As part of the adoption of its new political strategy, the Numsa leadership was given a mandate to "be alert" to a "party committed to socialism standing for elections in future". WASP has repeated its call for Numsa to take its place in the leadership of WASP and support and stand candidates under the WASP umbrella in 2014, as a crucial part of building the new movement for socialism.

Nonetheless, the limitations of Numsa’s specific position on the 2014 elections cannot detract from the monumental shift in the political landscape that its decision heralds. The break-up of the post-1994 political settlement is now well advanced and the path towards the political independence of the working class embarked upon. Numsa’s decision has accelerated the process begun by the mineworkers in 2012. In recognising the changed political situation post-Marikana, Numsa has taken this process on to a far more conscious level.
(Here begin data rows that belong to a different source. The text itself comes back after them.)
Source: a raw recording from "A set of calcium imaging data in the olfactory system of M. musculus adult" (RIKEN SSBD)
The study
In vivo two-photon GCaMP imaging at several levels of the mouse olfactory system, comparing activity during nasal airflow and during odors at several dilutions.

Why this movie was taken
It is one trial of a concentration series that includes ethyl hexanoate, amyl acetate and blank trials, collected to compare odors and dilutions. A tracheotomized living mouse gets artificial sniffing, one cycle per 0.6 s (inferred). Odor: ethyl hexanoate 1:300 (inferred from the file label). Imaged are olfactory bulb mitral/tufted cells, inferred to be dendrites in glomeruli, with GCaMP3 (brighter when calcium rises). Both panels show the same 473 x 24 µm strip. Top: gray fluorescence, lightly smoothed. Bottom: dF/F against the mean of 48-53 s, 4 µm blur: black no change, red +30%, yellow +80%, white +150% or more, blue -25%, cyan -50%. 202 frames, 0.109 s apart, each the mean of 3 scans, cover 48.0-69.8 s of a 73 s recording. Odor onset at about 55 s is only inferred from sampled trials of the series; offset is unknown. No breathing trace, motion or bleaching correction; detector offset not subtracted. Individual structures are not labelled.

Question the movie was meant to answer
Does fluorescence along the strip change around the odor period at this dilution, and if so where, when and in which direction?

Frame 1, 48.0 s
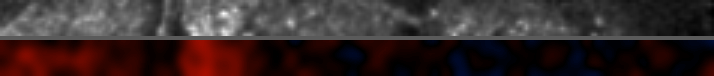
Mitral and tufted cells are the output neurons of the olfactory bulb. Each usually sends one apical dendrite into a single glomerulus, where it meets sensory axons that all carry the same odorant receptor [PMC4153298]. Odor reaching the nose drives glutamate release from those axons, the dendrites depolarize, and calcium enters and brightens GCaMP3. Periglomerular and short-axon cells inhibit the same circuit, so a glomerulus can be excited, suppressed or left unaffected. Airflow alone can also drive sensory neurons, at least partly because they are mechanically sensitive [PMC7378796], so artificial sniffing may pace activity before any odor arrives. The trial asks which parts of this strip respond to ethyl hexanoate at 1:300, and in which direction.

The tissue is now in its pre-odor state, but it is not uniformly quiet. Calcium is raised by about 15% in the brightly labelled, speckled neuropil beside a narrow dark gap and by about 8% in the neuropil across that gap, while the rest of the strip stays near baseline. These patches are probably separate glomeruli, with vessels or glomerular borders as the gaps. Their shared rise could be sniff-driven or spontaneous activity; a slow decline across the baseline window could also produce it, and one frame cannot decide.

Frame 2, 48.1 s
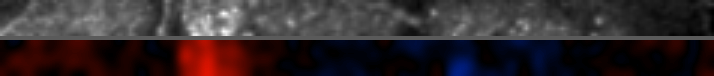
The two patches of mitral/tufted neuropil that began with raised calcium now part ways, most likely because they follow the sniff at different delays. The brightly labelled patch beside the gap edges up from about 15% to 19% above baseline, while the neuropil across the gap eases from 8% to 4%. In a blank trial of this strip every glomerular region swings by about 4-6% around its mean once per 0.60 s, and the bright patch peaks roughly 0.05 s after the neuropil across the gap and 0.1 s after the regions farther along. Receptor sensitivity to airflow, axon input strength and local inhibition could all set such a delay.

A drop of 4% in 0.11 s is within reach of GCaMP3, whose signal in beating heart cells decays in about 0.2 s [PMC4630588]. The small spot farther along that dips by up to 13% lies in a region that as a whole is only 3% low, so it is a brief local dip rather than evidence of inhibition. This is all before the inferred odor onset.

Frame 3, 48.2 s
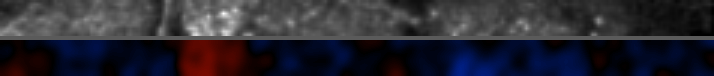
The mitral/tufted neuropil along the whole strip is now falling together, as expected in the trough that follows a sniff-driven calcium rise. The bright patch of mitral/tufted neuropil drops from about 19% to 10% above baseline yet remains the only sizeable region clearly raised. The neuropil across the gap slips to 2% below baseline and the region farther along to 5% below. The two patches no longer diverge: the bright one has simply turned down a fraction of a sniff later.

A drop shared by so many probable glomeruli fits a common airflow-paced input, since one 0.6 s cycle spans five to six frames and swings of this size also occur in a blank trial of this strip. A focus shift should move every region at the same instant, which the staggered fall does not. The broader dip farther along is part of this shared trough and gives no evidence of local inhibition. None of this is odor-related yet.

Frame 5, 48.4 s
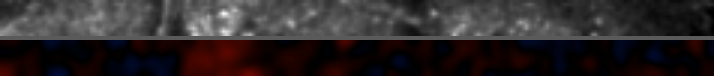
The mitral/tufted neuropil stops declining and begins to rise again, probably at the start of the next sniff. The bright patch dims further, to about 5% above baseline, while most of the strip sits 1-4% below it. Within the next 0.11 s the patch recovers to about 8%, the regions farther along rise to 1-2% above their means, and the neuropil across the gap climbs only from 4% below baseline back to its mean. The dip farther along is gone, which argues against lasting local inhibition there. That the neuropil across the gap trails the farther regions fits glomeruli following the same sniff at slightly different delays.

One trough and recovery cannot establish a rhythm by itself, but its size of about 10% from peak to trough matches the sniff-paced swing of this strip in a blank trial. What sets the bright patch apart is that it has stayed above its own later mean throughout, so it probably carries a slower elevation, either higher ongoing activity or gradual signal loss, beneath the shared rhythm.

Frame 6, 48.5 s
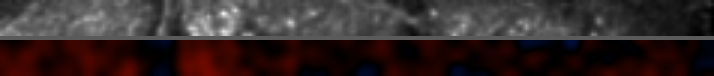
The mitral/tufted neuropil across the gap catches up, rising from its mean to about 6% above it within 0.11 s, so the lag I noted there was brief. The bright patch stays about 9% raised, while most of the strip beyond it remains near baseline. The rise is therefore strongest in one probable glomerular region at this instant, as expected if sensory axons there deliver a stronger or later airflow-driven input, or their target dendrites are less inhibited.

GCaMP3 can brighten this quickly when calcium enters. The region was also raised by 8% at 48.0 s, about 0.5 s earlier and close to one 0.6 s sniff cycle. That return makes sniff pacing more plausible, though two small peaks do not establish a rhythm. The same region pulses once per sniff in a blank trial, so no odor is needed to explain it. Sideways tissue movement is too small to produce it, at a few hundredths of a micron per cycle; movement in depth cannot be measured here.

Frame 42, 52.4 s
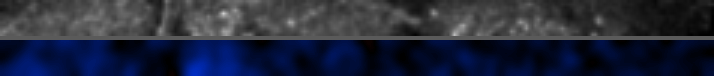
Airflow is pacing the mitral/tufted neuropil before odor: since 48.5 s nearly every probable glomerulus has brightened and dimmed once per 0.60 s, by roughly 8-9% from trough to peak. The blank trial shows the same rhythm, and the bright patch follows its neighbours by about 0.1 s, so this is probably repeated sensory drive at slightly different delays. A focus or brightness fluctuation would hit all regions at once.

Beneath that rhythm the bright patch has lost its early elevation. It averages about 6% below its baseline mean over the last sniff and reaches 11% below in this frame. This supports the slow component suspected at 48.4 s. It is not evidence of inhibition, because the reference averages 48-53 s, so a patch that starts high must later read low.

Uniform bleaching should lower every glomerulus by a similar fraction, yet the others changed by only a few percent. Fading early activity, perhaps through receptor adaptation or local inhibition, could explain that. The patch also wanders slowly in a blank trial, so its activity is unsteady without any odor, and this decline could mask or mimic a suppressive odor response.

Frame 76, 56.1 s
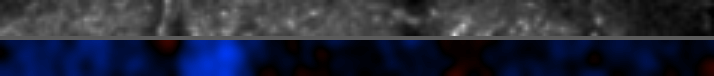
The bright patch of mitral/tufted neuropil has settled lower still, about 11-18% below its baseline mean, and it stays low through a whole sniff while the neuropil on both sides rises to 2-3% above baseline and then dips again. The deficit ends sharply at the dark gap and at the patch's far border, so it probably belongs to a single glomerulus. Bleaching or a focus shift affecting the whole strip equally would not pick out one patch, and sideways movement has stayed within about 0.1 µm.

This is about 1 s after the inferred odor onset, so inhibition by periglomerular or short-axon cells is possible. However, the patch was already falling before odor, and its further drop since 52.4 s is slower than that earlier decline. Fading sensory drive or adaptation is as good an explanation. The airflow rhythm still runs everywhere, including the neuropil beyond the second gap, and no glomerular region shows sustained excitation. In two lower dilutions of this odor, responses are already under way by 55.5 s, so here the odor has probably not yet taken effect.

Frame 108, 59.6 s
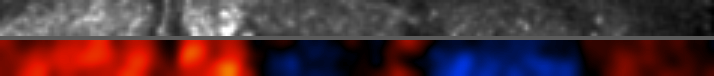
The mitral/tufted neuropil on both sides of the first gap is now clearly excited, consistent with ethyl hexanoate activating sensory axons there. The change began near 56.5-57 s. The bright patch jumped from 17% below baseline to about 5% above; the neuropil across the gap sagged to 6-9% below, then both climbed in steps, one pulse per sniff. By 59.4 s successive peaks had reached 47% in the patch and 37% across the gap, easing to about 30% and 25% by 59.6 s. Neither returns to baseline, probably because each inhalation adds calcium before GCaMP3's signal from the last has decayed. A narrow strip at the edge of the second gap and the far end also brighten, by about 10% and 6-9%.

The neuropil beyond the second gap shows the opposite response. From about 57 s it lies flat at 8-10% below its mean and stops following the sniff, a rhythm it had kept until then. It does the same at two lower dilutions of this odor but not in a blank trial, and sideways movement is under 0.1 µm, so this is probably real suppression of airflow-driven activity. Short-axon cells could carry it between glomeruli [PMC6565375], or the sensory input itself may fall, as dual imaging of glutamate and calcium elsewhere found [PMC8059884].

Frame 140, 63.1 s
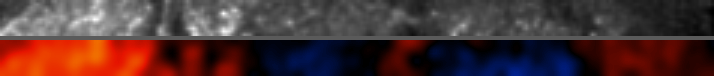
The two excited mitral/tufted regions beside the first gap now separate. The bright patch kept building sniff by sniff, from a peak of 47% at 60.6 s to 65% at 62.3 s, its strongest activity so far, while the neuropil across the gap pulsed steadily to about 42% each sniff. Then the patch missed a round of excitation: it fell by half in about 0.3 s and to 10% by 63.1 s, a decay plausible for GCaMP3. The neuropil across the gap instead dipped to 22%, climbed to 43% at 63.0 s and eased.

Beyond the second gap the neuropil stayed flat and 5-8% below its mean until 62.6 s, then sprang back to within 1% of baseline at 62.8 s, as if an airflow pulse had got through again, before dipping. The strip at the gap's edge is fading from its 17% plateau, and the far end, which peaked at 19% near 61.5 s, is down to about 10%. Excitation ending in one glomerulus just as suppression loosens in another suggests that odor drive itself dropped near 62.6 s. The neuropil across the gap may still respond because its receptor is more sensitive to the odor that remains; slower adaptation or less local inhibition could look similar.

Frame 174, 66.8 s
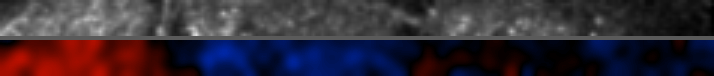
The ethyl hexanoate response is waning unevenly. The bright patch of mitral/tufted dendrites has lost its excitation, returning to baseline by about 64 s and then lying roughly 4-13% below it. That resembles its pre-response low, so it has probably returned to its drifted resting level, although inhibition after the response could contribute. The neuropil across the first gap remains active but weaker, still pulsing each sniff with peaks of 36% at 64.8 s, 32% at 66.0 s and 25% at 66.6 s. Its sensory axons probably still receive effective drive, as a more sensitive receptor would allow while odor clears; slower adaptation would look similar.

Beyond the second gap, the neuropil has not only lost its deficit but resumed its sniff rhythm, with peaks growing to about 9% above baseline by 66.6 s, slightly more than before odor. Returning sensory drive or release from inhibition could both do this, and a similar small overshoot follows the response at 1:900. Sideways drift totals only about 0.3 µm and is gradual, so it is an unlikely cause. The stretch between the gaps behaves differently: it stays 5-9% low and hardly follows the sniff at all. The far end has lost its elevation.

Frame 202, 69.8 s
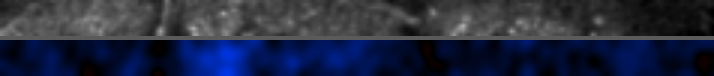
The mitral/tufted neuropil across the first gap has now also lost its ethyl hexanoate response, most likely because sensory drive has fallen away as odor cleared. Its pulses shrank from about 15% at 67.2 s to 2% at 68.4 s, and over the last sniff it swings only between 2% above and 5% below baseline. The neuropil beyond the second gap keeps its restored rhythm, peaking at 9% near 67.7 s and then at about 4%. Airflow pacing is enough to explain both of these late swings.

The stretch between the gaps is the exception. It stays 5-8% low and its sniff rhythm remains at about a quarter of its pre-odor size, whereas in a blank trial it persists to the end. Its airflow response has therefore not recovered; lasting inhibition or adapted sensory input could explain that.

The bright patch stays about 8-15% low, as before its response, which fits slow drift better than new inhibition, though it cannot exclude it.

The trial's clearest response is thus a reversible excitation of two neighbouring probable glomeruli, with the brighter one ending sooner, together with a reversible loss of airflow-paced activity beyond the second gap.

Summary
Mitral and tufted dendrites in each glomerulus receive glutamate from sensory axons sharing one odorant receptor, under local inhibition. Excitation raises calcium and brightens GCaMP3. Before odor took effect, most of the strip pulsed once per 0.60 s by roughly 8-9% from trough to peak, as it also does in a blank trial. Different regions peaked up to 0.14 s apart, which fits airflow driving each glomerulus at its own delay. Meanwhile the bright patch slid from about 15% above its mean to 17% below. Near 57 s the strip split. The bright patch and the neuropil across the first gap climbed sniff by sniff, to peaks of 65% at 62.3 s and about 42% from 60 to 63 s. The neuropil beyond the second gap fell 8-10% and stopped following the sniff. Near 62.6 s the bright patch's response collapsed and the rhythm beyond the second gap began to return. The neuropil across the first gap went on pulsing and reached baseline near 68 s, probably as odor cleared.

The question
Yes, in both directions. Calcium rises in the two probable glomeruli beside the first gap (about 57-63 s in the bright patch, 57.5-68 s in its neighbour), and by 10-20% at the second gap's edge and the far end. It falls beyond the second gap from about 57 to 62.6 s. The blank trial shows none of these sustained changes, apart from a smaller transient in the bright patch that peaks at 25%; the ethyl hexanoate trials at 1:900 and 1:2700 show them all. Those trials respond from about 55.3 s for a similar 5.6 s, so here the odor probably acted about 1.5 s later than the inferred onset. The bright patch's sniff-averaged peak falls with dilution (49, 34 and 24%), its neighbour's less evenly (33, 32 and 23%). With one trial each, this is a trend, not a measured concentration dependence.

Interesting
1. Odor abolishes the airflow rhythm beyond the second gap rather than just lowering its signal, and the rhythm returns within 1-2 s after about 62.6 s. Sideways movement is too small to explain it, and an amyl acetate trial at 1:8100 leaves the rhythm largely intact. I am fairly sure the suppression is real; the cause is open. Short-axon cells could inhibit across glomeruli [PMC6565375], but in other work suppressed mitral/tufted calcium usually came with reduced glutamate input [PMC8059884]. Image sensory-axon calcium or glutamate here, and silence short-axon cells.

2. The bright patch stops within a sniff or two of the suppression ending, so its end probably marks odor offset, and its neighbour outlasts the odor. The neighbour's response lingers about 4 s past the patch's here and 2 s at the two lower dilutions, as a sensitive receptor exposed to slowly clearing odor would. Slow adaptation or weak inhibition remain possible. Record odor concentration in the nose and extend the dilutions.

3. The stretch between the gaps loses its sniff rhythm during odor and has not regained it by 69.8 s, although the neuropil beyond the second gap has. In the blank the rhythm persists. The loss is clear, the cause a guess: lasting inhibition or adapted airflow input. Record for longer, vary the sniff rate, and image a calcium-insensitive label to rule out movement in depth.

Socialism Today 175 - February 2014

The 2014 election

Against a continuing background of widespread strikes and community protests, and the watershed of Marikana, the general election to be held in the first half of 2014 will be the most hotly contested since the end of apartheid. The fragmentation of Cosatu is simultaneously the breaking of the political link with the ANC among growing sections of the working class. Additionally, 2014 will be the first election in which the so-called ‘born-frees’, with no memory of the liberation struggle, are eligible to vote.

The ANC is terrified and in deep denial about its prospects. The booing of president Jacob Zuma at the memorial service for Nelson Mandela showed that in the minds of the masses there is an enormous gulf between Mandela’s ANC, which led the liberation struggle, and the present day ANC, which is a cesspit of corruption, cronyism and self-enrichment. If the passing of the ‘father of the nation’ cannot rally support and in fact precipitates one of the starkest displays of mass rejection, then the ANC’s nightmare scenario of receiving less than 50% of the vote cannot be ruled out.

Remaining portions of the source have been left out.